== About this task ==
From the line with "Frame 3, 2.0 min" through the line with "Frame 10, 9.0 min", inclusive, return each line of the data below exactly and leave the rest out.

Data to use: Begin

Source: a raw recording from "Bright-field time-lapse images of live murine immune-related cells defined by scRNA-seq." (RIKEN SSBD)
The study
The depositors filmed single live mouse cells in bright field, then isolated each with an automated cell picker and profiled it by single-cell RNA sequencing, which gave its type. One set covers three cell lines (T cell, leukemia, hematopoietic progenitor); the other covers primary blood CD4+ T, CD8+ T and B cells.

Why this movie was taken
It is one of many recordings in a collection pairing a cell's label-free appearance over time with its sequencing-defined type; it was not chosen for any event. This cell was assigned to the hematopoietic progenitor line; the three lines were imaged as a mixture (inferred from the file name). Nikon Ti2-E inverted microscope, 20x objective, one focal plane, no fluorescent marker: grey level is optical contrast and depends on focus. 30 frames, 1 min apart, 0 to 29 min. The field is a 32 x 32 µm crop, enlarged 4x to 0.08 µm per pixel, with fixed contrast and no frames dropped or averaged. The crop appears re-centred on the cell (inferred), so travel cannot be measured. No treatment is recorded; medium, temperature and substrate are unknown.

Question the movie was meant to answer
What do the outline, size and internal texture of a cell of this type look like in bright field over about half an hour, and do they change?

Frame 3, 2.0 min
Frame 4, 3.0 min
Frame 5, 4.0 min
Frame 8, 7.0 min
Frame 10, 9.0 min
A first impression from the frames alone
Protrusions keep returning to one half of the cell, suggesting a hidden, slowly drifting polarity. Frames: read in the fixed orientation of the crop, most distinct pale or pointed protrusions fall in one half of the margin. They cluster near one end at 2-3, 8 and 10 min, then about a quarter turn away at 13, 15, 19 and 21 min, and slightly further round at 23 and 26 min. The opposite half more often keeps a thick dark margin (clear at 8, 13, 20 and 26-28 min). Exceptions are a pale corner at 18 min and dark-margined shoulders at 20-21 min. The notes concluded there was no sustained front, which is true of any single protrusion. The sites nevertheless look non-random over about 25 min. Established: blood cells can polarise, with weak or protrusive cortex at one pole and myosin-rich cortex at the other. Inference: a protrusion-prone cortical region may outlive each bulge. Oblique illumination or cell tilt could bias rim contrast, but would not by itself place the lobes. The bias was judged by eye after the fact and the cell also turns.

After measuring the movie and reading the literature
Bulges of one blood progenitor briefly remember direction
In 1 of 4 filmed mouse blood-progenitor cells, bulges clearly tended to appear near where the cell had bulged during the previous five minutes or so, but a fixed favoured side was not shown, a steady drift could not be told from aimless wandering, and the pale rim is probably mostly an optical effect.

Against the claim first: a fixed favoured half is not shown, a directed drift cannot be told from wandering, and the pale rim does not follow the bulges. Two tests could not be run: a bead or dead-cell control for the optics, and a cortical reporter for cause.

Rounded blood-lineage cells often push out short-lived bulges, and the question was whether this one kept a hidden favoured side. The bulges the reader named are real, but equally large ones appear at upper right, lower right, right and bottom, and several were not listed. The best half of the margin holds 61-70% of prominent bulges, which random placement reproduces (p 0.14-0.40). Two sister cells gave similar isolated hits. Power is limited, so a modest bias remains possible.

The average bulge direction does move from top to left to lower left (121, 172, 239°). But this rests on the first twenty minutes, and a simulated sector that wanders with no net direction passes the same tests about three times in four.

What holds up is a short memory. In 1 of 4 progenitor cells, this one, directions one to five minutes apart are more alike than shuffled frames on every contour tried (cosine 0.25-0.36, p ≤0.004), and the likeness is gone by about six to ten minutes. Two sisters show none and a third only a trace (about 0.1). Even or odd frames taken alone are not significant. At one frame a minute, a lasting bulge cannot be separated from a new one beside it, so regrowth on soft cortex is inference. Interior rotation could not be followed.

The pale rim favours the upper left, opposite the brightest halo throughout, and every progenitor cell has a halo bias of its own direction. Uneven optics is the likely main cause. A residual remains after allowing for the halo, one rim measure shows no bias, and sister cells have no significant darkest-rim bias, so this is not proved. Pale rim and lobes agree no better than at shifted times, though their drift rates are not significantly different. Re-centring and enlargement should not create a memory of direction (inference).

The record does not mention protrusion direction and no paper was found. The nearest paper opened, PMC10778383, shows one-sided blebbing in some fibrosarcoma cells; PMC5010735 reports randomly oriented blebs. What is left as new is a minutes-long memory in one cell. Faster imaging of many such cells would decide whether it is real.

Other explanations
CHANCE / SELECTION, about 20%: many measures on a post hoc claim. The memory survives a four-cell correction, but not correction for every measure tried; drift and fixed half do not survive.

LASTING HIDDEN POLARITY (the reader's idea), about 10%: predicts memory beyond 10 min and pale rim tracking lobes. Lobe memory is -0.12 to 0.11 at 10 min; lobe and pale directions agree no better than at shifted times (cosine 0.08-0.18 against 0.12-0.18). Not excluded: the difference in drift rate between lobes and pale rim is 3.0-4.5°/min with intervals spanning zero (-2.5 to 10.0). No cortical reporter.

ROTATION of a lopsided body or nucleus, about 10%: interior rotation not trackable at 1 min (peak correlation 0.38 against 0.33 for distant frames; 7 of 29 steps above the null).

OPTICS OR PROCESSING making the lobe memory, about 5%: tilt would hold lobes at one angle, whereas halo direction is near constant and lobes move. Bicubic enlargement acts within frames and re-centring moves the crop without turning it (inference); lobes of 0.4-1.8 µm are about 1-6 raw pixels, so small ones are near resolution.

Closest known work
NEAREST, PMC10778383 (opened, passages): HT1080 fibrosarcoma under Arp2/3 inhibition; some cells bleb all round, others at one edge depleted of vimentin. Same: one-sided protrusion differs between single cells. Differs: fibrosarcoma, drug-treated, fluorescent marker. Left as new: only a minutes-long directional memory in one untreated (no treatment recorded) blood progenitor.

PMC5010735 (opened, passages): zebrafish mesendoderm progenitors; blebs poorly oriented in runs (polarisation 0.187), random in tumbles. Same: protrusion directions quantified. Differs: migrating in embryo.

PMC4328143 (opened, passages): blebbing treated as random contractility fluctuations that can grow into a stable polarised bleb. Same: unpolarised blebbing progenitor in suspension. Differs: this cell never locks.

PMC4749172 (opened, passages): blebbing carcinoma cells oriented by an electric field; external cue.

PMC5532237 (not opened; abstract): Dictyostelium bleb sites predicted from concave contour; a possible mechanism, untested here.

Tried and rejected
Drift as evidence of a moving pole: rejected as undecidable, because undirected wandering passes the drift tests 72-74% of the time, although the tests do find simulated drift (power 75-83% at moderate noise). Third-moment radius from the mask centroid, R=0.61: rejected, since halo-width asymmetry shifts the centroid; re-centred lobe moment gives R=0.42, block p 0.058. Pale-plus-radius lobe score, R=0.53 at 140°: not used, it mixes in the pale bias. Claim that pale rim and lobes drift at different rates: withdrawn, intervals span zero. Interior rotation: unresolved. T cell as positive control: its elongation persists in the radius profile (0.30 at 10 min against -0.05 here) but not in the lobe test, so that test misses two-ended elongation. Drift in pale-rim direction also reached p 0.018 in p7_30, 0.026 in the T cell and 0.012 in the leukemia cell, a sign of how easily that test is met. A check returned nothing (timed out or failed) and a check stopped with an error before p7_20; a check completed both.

Data to use: End
Data to use: Begin

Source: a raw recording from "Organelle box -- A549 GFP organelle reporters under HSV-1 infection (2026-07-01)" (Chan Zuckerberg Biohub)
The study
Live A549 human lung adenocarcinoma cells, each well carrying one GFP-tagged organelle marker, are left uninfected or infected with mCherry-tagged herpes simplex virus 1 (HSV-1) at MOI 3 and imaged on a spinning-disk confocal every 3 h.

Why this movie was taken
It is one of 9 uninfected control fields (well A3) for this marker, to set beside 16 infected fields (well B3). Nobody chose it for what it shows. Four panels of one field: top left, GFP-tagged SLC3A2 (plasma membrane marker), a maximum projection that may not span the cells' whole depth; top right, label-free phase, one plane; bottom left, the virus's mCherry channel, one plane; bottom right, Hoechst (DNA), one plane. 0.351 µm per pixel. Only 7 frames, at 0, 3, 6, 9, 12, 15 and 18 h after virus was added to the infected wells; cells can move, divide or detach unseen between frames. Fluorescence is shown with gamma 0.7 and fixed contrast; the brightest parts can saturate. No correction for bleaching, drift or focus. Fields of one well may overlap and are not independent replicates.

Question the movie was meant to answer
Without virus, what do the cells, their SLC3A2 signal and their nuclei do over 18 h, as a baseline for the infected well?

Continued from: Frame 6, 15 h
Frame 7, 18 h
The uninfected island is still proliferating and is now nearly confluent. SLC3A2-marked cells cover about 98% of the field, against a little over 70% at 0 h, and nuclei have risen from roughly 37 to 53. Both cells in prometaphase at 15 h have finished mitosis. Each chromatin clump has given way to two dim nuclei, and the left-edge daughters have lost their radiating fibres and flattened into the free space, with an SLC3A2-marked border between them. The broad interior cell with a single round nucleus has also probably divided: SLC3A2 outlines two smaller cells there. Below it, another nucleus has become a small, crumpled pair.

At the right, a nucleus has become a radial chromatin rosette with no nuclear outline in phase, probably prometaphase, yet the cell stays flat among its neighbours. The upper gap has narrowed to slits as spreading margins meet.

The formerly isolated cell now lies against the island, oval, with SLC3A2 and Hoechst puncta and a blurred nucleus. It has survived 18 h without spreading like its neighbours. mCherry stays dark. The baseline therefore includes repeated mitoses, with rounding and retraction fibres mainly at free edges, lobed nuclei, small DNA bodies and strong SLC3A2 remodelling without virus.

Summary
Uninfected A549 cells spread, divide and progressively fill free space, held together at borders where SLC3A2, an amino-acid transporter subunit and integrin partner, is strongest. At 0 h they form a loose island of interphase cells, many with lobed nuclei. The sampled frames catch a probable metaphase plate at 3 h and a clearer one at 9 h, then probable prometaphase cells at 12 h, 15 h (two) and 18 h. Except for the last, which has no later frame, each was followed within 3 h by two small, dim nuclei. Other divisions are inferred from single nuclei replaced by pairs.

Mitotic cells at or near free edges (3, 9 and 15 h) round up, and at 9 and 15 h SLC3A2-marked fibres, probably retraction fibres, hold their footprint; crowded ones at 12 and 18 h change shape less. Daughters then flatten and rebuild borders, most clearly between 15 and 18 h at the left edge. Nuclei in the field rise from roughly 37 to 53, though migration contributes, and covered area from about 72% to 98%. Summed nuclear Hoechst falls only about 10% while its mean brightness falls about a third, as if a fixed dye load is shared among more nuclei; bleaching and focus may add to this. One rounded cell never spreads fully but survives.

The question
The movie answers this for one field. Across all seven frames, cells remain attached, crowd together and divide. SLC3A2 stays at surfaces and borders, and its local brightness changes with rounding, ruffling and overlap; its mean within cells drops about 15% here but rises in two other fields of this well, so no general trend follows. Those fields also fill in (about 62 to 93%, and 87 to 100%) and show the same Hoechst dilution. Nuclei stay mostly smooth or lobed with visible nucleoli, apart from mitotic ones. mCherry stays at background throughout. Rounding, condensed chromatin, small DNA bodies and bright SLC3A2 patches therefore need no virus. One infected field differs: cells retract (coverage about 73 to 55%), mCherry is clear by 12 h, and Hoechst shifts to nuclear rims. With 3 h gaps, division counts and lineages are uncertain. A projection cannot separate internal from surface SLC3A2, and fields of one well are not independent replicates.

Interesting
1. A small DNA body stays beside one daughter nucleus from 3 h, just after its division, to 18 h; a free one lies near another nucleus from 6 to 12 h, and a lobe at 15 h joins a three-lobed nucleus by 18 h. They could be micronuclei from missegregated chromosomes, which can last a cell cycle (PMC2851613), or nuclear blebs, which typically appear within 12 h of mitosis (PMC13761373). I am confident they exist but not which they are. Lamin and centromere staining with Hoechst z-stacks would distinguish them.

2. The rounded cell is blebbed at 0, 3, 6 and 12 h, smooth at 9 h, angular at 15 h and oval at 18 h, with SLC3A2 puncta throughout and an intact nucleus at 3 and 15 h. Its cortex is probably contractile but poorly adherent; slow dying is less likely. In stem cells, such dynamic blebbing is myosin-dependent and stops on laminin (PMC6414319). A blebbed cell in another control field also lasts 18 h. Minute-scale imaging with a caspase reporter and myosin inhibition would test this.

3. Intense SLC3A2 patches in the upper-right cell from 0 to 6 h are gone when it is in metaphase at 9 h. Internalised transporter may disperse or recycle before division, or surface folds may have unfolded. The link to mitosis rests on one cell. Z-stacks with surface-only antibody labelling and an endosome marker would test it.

Data to use: End

== Answer ==
Frame 3, 2.0 min
Frame 4, 3.0 min
Frame 5, 4.0 min
Frame 8, 7.0 min
Frame 10, 9.0 min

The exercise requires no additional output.